Números sobre a cesta básica geram divergências em grupo de trabalho

Área: Fiscal Publicado em 14/06/2024

Números sobre a cesta básica geram divergências em grupo de  trabalho

O impacto da cesta básica proposta pelo governo abriu divergência entre a Secretaria Extraordinária para a Reforma Tributária (Sert) do Ministério da Fazenda, a Receita Federal e os supermercadista nas reuniões fechadas do grupo de trabalho da Câmara sobre a regulamentação da reforma, segundo o presidente da Associação Brasileira de Supermercados (Abras), João Galassi, e dois deputados ouvidos pelo Valor. A Sert nega que haja diferenças com a Receita. O Fisco não se manifestou.

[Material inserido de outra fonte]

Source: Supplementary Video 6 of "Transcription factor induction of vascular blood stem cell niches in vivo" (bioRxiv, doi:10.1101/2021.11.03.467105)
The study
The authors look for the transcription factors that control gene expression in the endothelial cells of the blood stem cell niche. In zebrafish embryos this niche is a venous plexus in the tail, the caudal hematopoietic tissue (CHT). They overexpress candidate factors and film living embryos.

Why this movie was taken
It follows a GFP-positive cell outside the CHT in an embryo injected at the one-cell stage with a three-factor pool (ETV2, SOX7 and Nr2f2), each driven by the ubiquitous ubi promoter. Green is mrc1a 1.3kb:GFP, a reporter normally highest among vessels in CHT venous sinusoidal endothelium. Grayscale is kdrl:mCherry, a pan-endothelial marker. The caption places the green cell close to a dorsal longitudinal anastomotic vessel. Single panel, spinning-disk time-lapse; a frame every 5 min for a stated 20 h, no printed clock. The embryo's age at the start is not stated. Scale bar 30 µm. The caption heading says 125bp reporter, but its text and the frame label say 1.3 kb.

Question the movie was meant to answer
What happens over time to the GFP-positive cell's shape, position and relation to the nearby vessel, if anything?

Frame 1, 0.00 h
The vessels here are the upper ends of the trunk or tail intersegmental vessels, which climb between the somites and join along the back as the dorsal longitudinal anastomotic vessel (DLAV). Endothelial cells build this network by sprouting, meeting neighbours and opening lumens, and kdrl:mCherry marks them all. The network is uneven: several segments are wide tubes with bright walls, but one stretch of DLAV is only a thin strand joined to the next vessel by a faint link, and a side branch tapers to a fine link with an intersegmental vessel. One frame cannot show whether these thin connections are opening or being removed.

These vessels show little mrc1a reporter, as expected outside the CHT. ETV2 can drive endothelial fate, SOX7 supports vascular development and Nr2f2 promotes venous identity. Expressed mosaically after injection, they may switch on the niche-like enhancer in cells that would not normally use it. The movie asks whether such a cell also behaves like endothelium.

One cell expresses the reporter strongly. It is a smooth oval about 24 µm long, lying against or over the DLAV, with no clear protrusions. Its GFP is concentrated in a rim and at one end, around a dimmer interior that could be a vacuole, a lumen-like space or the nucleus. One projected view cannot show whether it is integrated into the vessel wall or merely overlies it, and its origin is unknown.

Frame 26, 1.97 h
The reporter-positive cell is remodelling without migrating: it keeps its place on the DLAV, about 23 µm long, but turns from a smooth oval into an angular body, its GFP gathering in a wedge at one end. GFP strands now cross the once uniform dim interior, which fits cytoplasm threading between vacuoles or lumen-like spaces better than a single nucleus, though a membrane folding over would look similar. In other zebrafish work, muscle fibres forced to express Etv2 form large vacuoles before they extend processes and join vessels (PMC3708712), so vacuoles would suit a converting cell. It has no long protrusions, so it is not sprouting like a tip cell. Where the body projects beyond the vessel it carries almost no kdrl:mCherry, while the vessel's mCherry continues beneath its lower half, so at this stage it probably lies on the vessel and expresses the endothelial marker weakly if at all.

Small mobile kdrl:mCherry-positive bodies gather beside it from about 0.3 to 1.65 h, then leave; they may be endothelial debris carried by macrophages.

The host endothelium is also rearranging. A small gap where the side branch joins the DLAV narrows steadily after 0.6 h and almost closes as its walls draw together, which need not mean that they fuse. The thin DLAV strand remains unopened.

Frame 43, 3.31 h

A divergência teria ocorrido pelo uso de bases de dados diferentes para medir qual será o peso de cada produto na arrecadação e qual o valor da alíquota média cobrada sobre todos os alimentos. Os números variam de tributação média de 12,3% na conta da Sert a 15,8%, em conta apresentada pela Abras com dados que seriam da Receita.

O projeto de lei do governo estabelece três grupos de alimentos: 18 itens com alíquota zero, como arroz, feijão, massas, café e leite; uma lista com tributação favorecida, reduzida em 60%, onde estão carnes, queijos, bolachas, sucos, óleos, tapioca e sal; e os demais alimentos, com alíquota-padrão (26,5%), como os ultraprocessados e salmão.

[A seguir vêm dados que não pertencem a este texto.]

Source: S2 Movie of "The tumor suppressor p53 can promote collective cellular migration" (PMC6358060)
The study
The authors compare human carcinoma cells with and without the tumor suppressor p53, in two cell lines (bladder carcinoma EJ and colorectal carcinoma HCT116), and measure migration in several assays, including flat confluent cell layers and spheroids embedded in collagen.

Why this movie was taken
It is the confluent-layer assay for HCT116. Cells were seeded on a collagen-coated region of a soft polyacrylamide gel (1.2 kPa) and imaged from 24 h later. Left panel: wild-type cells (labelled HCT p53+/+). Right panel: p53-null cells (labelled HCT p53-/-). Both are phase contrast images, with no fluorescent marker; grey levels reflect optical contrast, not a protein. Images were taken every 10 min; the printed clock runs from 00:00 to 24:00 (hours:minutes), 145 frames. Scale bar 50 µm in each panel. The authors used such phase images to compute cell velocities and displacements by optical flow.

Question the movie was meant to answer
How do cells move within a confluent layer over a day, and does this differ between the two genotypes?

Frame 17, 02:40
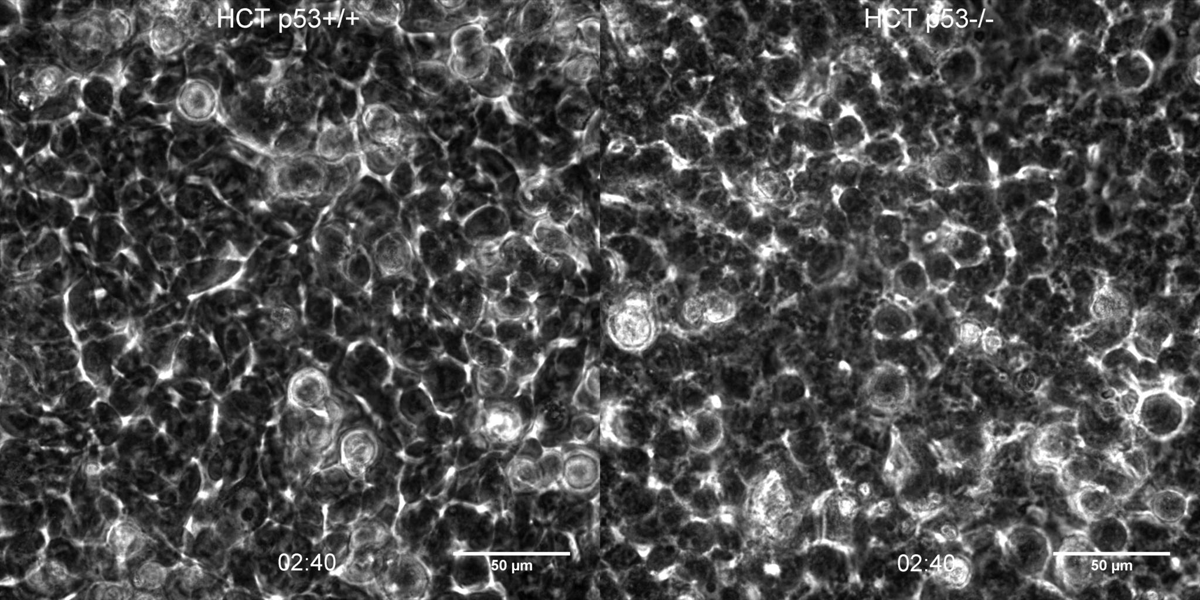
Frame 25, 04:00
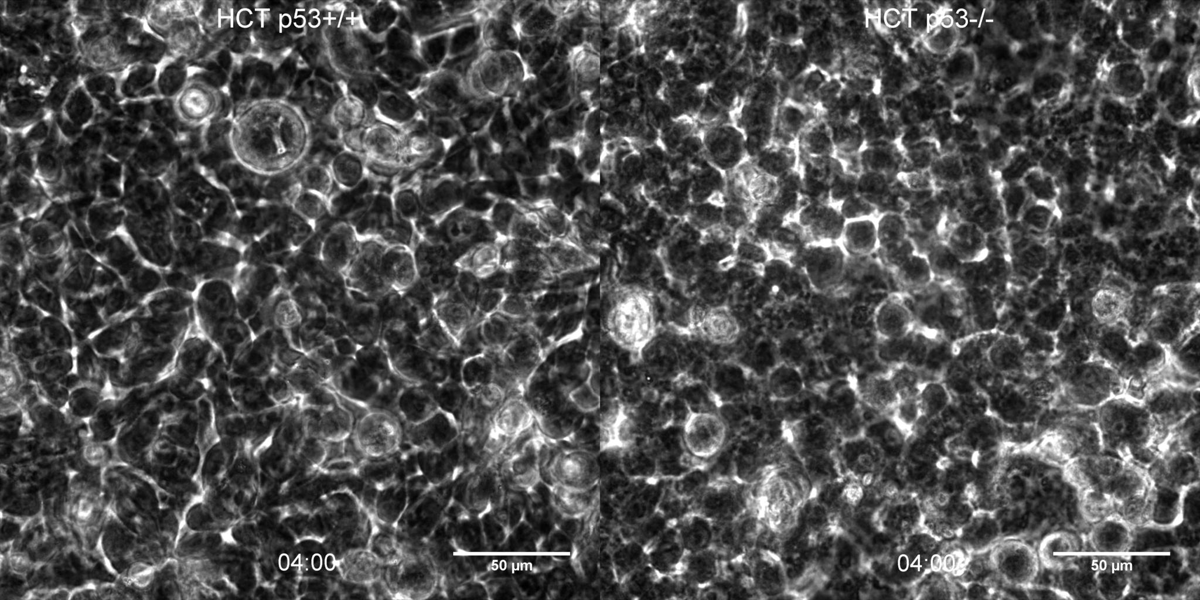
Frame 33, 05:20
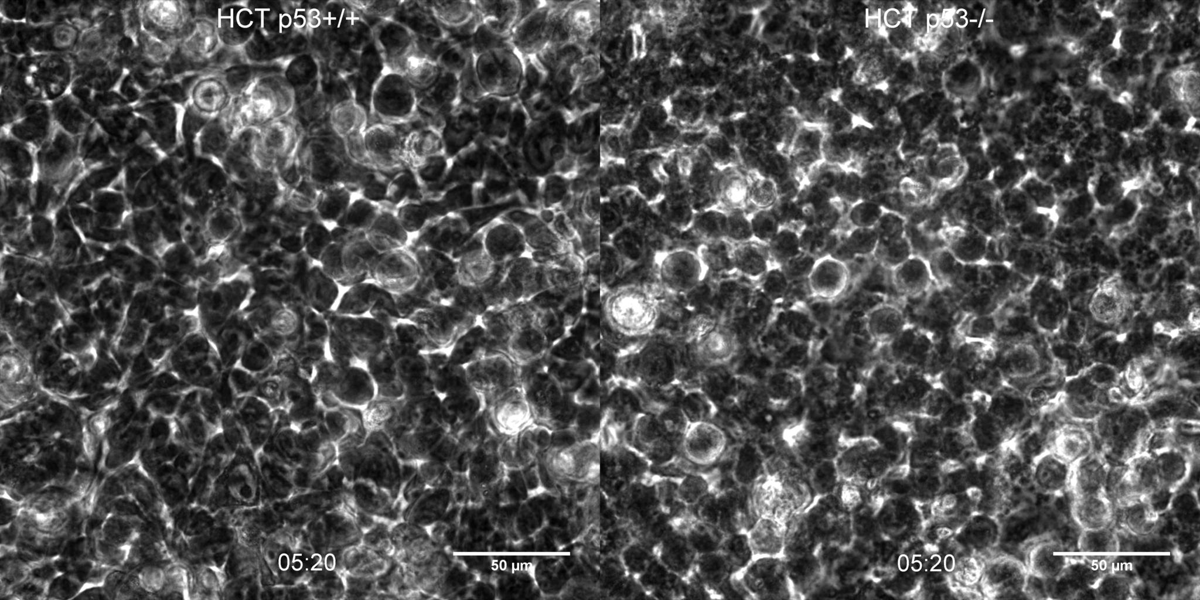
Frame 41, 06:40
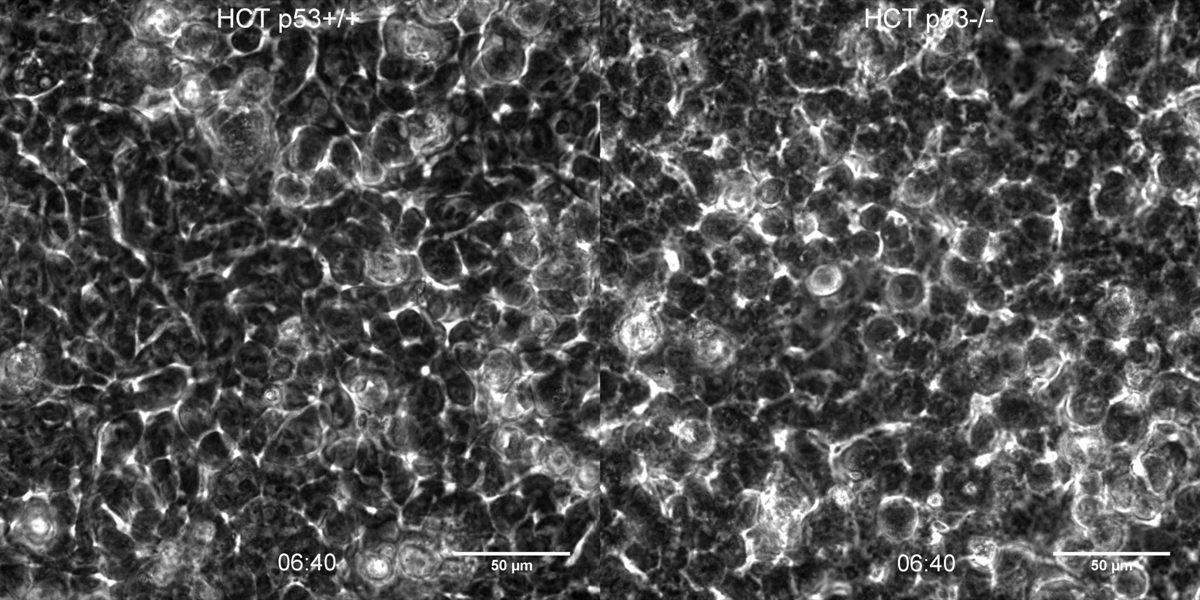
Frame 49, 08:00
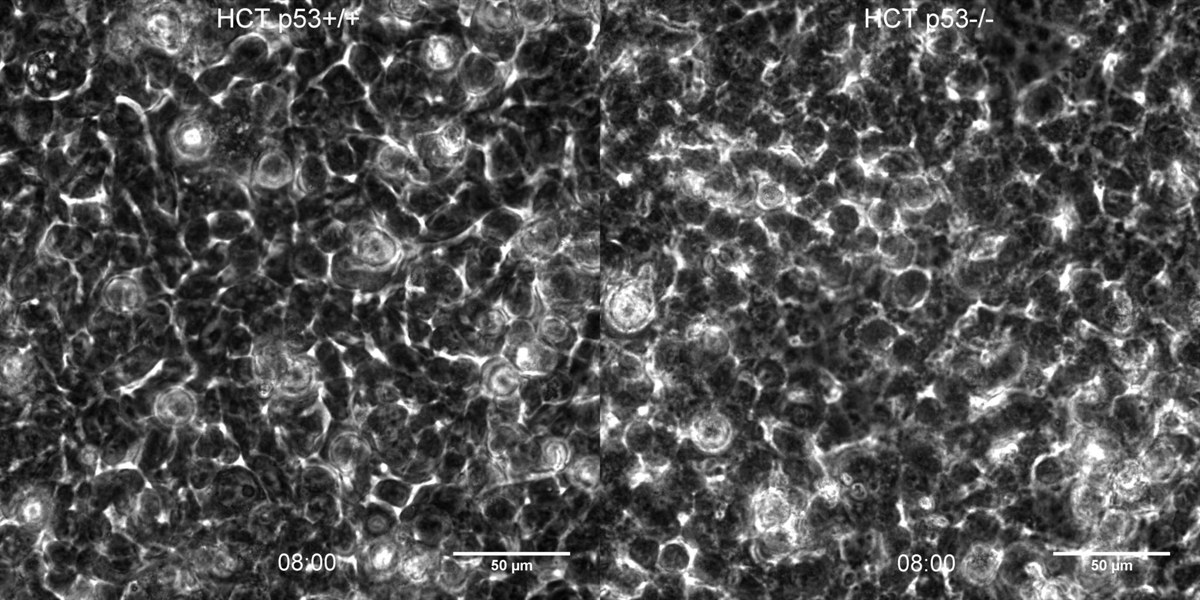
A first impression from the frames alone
A giant wild-type cell stays round for about 90 min with a notched interior, becomes lobed, then seems to merge back into one body. The cell is about 32 µm across with a sharp ring at 04:00 and a heart-shaped dark interior at 04:40. It becomes several lobes from 05:10 and one broad granular body by 06:50. Delayed, possibly multipolar mitosis with regressed cytokinesis would explain the sequence. It would be notable in p53-competent cells, because in other work p53 restrains the cycling of tetraploid cells. The cell had evidently entered mitosis, if the rounding is mitotic. DNA and spindle are not labelled.

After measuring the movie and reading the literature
A giant cancer cell rounds, lobes and re-spreads
One unusually large wild-type colorectal cancer cell, flat for over three hours, rounds into a sphere for about 100 minutes, breaks into lobes within one 10-minute frame, and spreads again into a broad granular patch; this is probably a slow division of a giant cell, but whether that division failed could not be tested because DNA and membranes were not labelled.

What could not be tested comes first: this movie has no DNA, spindle or membrane label, so mitosis, ploidy, multipolarity and fusion are inferences, and there is one cell in one field.

The sequence itself is real. In the wild-type HCT116 layer a large flat cell with a granular centre sits beside a persistent ringed cell from the start. Its border tightens at 03:20, and by 03:40 it is a sharp sphere about 31 um across. It is round in ten consecutive frames, 03:30-05:00. A notched dark interior is visible from 04:30. By 05:10 the circle has gone; at 05:20-05:40 two large lobes are clear and a third is possible. From 06:40 a broad granular body occupies the site and can be followed to about 11:10. Drift or splicing does not explain it.

Mitotic rounding is the best explanation. Five ordinary cells in the same panel round up and visibly split in two. The four whose start is visible were round for 3 to 7 frames, against ten for the giant; at 17-23 um across they have roughly a sixth to two fifths of its volume. Roundness alone is not proof: a null-panel cell stayed round for three hours without dividing. The ring forming from the cell's own border argues against a fluid dome, and hours of persistence argue against apoptosis.

Whether the lobes merged is open. A bright seam lasts until 06:30 and then cannot be seen, two-part appearances return later when identity is insecure, and the kymograph did not decide. After one ordinary division the daughters also lost clear borders within about 80 min, so a vanished seam does not show fusion. Failed cytokinesis and two overlapping daughters are about equally likely. Two lobes are sure; the notch may be optical, so multipolarity is only possible.

No second event of this size was found in either panel, and neither of the two EJ candidates viewed matched. Nothing can be said about p53.

The source paper uses the movie for optical-flow motion; the text searched and Figs 1, 2, 4, 5, S3 and S5 do not show the event. The nearest paper I opened showed 91% of induced binucleated, p53-competent HCT116 cells entering mitosis, with multipolar mitosis in 29%. Faulty divisions of polyploid cancer cells are filmed elsewhere. What remains new is a single spontaneous example. Histone and membrane reporters would decide between regression and overlap.

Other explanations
1. Mitosis of a giant cell with cytokinesis completed, daughters adherent or overlapping. Seen: seam in frames 38-40, two-part look in frames 76-84, ordinary daughters also losing clear borders. Against: continuous granular field in frames 41-64. About 0.45, as likely as failed cytokinesis.
2. Transient non-mitotic rounding or detachment, then re-spreading. For: no DNA label, long duration. Against: course shared with 5 visibly dividing cells, abrupt lobing. About 0.06.
3. Apoptosis or blebbing. For: bright irregular material in frames 32-34. Against: a broad body persists for hours. About 0.02.
4. Fluid dome, vacuole or cell-in-cell structure that bursts. For: sharp ring, notched content. Against: the ring forms by tightening of the flat cell's own border in frames 20-22. About 0.02.
5. Focus, drift or splice artefact. Against: a check. Below 0.01.

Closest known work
Nearest: PMC3208627 (opened). Induced binucleated HCT116 cells with wild-type p53: 91% entered mitosis, and multipolar mitosis occurred in 29%. Same: large p53-competent HCT116 cells enter mitosis, sometimes multipolar. Differs: cytochalasin-induced and H2B-labelled. What is left as new: one spontaneous, larger-than-neighbours example in an unlabelled confluent layer on soft gel, with uncertain cytokinesis.
PMC6721694 (opened passages): heat-stressed MGC-803 and MCF-7 polyploid cells from slippage, cytokinesis failure or fusion divide bipolarly or multipolarly. Same kind of event; other cells, applied stress.
PMC9957731 (opened passages): giant ovarian carcinoma cells with multipolar and restitution endomitosis without cytokinesis. Same kind of outcome; labelled, other tumour.
Abstract only: PMC5438690 (unsuccessful mitosis in spheroids), PMC13325660 (spontaneous multipolar mitosis), PMC8881269 (p53 and tetraploid HCT116).
The exact event was not found in the searches made.

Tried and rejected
Drift or splice artefact. Large-ring scan for a second case: none above 0.46. Of the others, WT frames 45-46 is an ordinary dividing cell; null frame 26 is a polygonal outline; null frame 116 was not viewed separately. Two objects noticed by eye were also rejected: a null cell that stayed round in frames 101-118 without dividing, which shows that roundness alone is not mitosis, and a multi-cell outline in WT frames 54-62. EJ scan: many hits, 2 viewed, no match. Kymograph across the lobes: inconclusive on fusion. Border loss as a test of fusion: fails, because an ordinary division also loses clear borders. Automatic ring tracks mix cell states, so durations were read by eye in 5 dividing cells. My first estimate of 3-6 times the volume and 2-3 times the duration rested on 2 cells; 5 cells widen it to about 2.5-6 times and 1.4-3.3 times. No genotype comparison was attempted.

Para determinar onde cada produto ficará inserido, o governo estudou a tributação atual e o valor nutricional, além do peso de cada um na arrecadação. Se as carnes ficarem com alíquota zerada, como defende a bancada ruralista, a alíquota-padrão terá que aumentar para 27,1% para manter a atual arrecadação.

Segundo Galassi, houve divergência nessa conta durante as reuniões entre os técnicos da iniciativa privada, da Sert e da Receita. Para a Abras, o valor que o governo arrecadará com os produtos vendidos em supermercados - alimentícios, higiene, limpeza e bebidas - está subestimado em R$ 74 bilhões, o que abre espaço para zerar a alíquota das carnes e outros produtos sem alterar a alíquota-padrão. “Temos convicção de que, se colocarem as proteínas na cesta básica nacional, não haverá nenhuma preocupação de redução de carga tributária”, diz.

A Abras usou a base nacional de vendas dos supermercados em 2023 para calcular o peso de cada grupo de alimentos no consumo e, consequentemente, na arrecadação. Já a Sert teria adotado a Pesquisa de Orçamentos Familiares (POF) 2017-2018, do Instituto Brasileiro de Geografia e Estatística (IBGE), em que os entrevistados declaram quanto consomem de cada item. Segundo dados aos quais o Valor teve acesso, a Receita se baseou nas notas fiscais de entrada dos produtos - o que não considera eventuais benefícios tributários da loja.

Cada um tem defendido a sua metodologia e apresentado falhas na do outro. Para Galassi, a base da Abras é mais atual e fiel, porque o governo teria superestimado o peso dos produtos da cesta básica e subestimado que os alimentos com alíquota cheia representariam quase metade do consumo.

Já o diretor da Sert, Rodrigo Orair, afirmou que a tabela exposta pela Abras “não faz sentido”. “O cálculo do impacto na alíquota é feito com o modelo do tax Gap que não usa dados da POF. A POF é para avaliar impacto distributivo. Ela pergunta o quanto as famílias consomem. Porém, nem tudo que elas compram é em supermercado. Pode ser na padaria, na feira, etc”, declarou. Por isso, na visão da Sert, é mais adequado utilizar a POF do que as notas fiscais. “Já os supermercados avaliam o quanto eles vendem. Não necessariamente para as famílias. Supermercados vendem para mercearias, restaurantes etc. Cada base de dados tem  prós  e  contra”, disse.

Outro técnico destacou, reservadamente, que a tabela comprova que, mesmo nas contas dos supermercados, haverá redução nos impostos sobre os alimentos.

Já a Receita foi procurada pelo Valor e não se manifestou.

Para o deputado Joaquim Passarinho (PL-PA), um entendimento sobre os cálculos poderá permitir a inclusão da carne na cesta básica sem aumentar a alíquota-padrão. “Teremos nova reunião terça-feira e tenho expectativa de que essa discussão avance”, afirmou.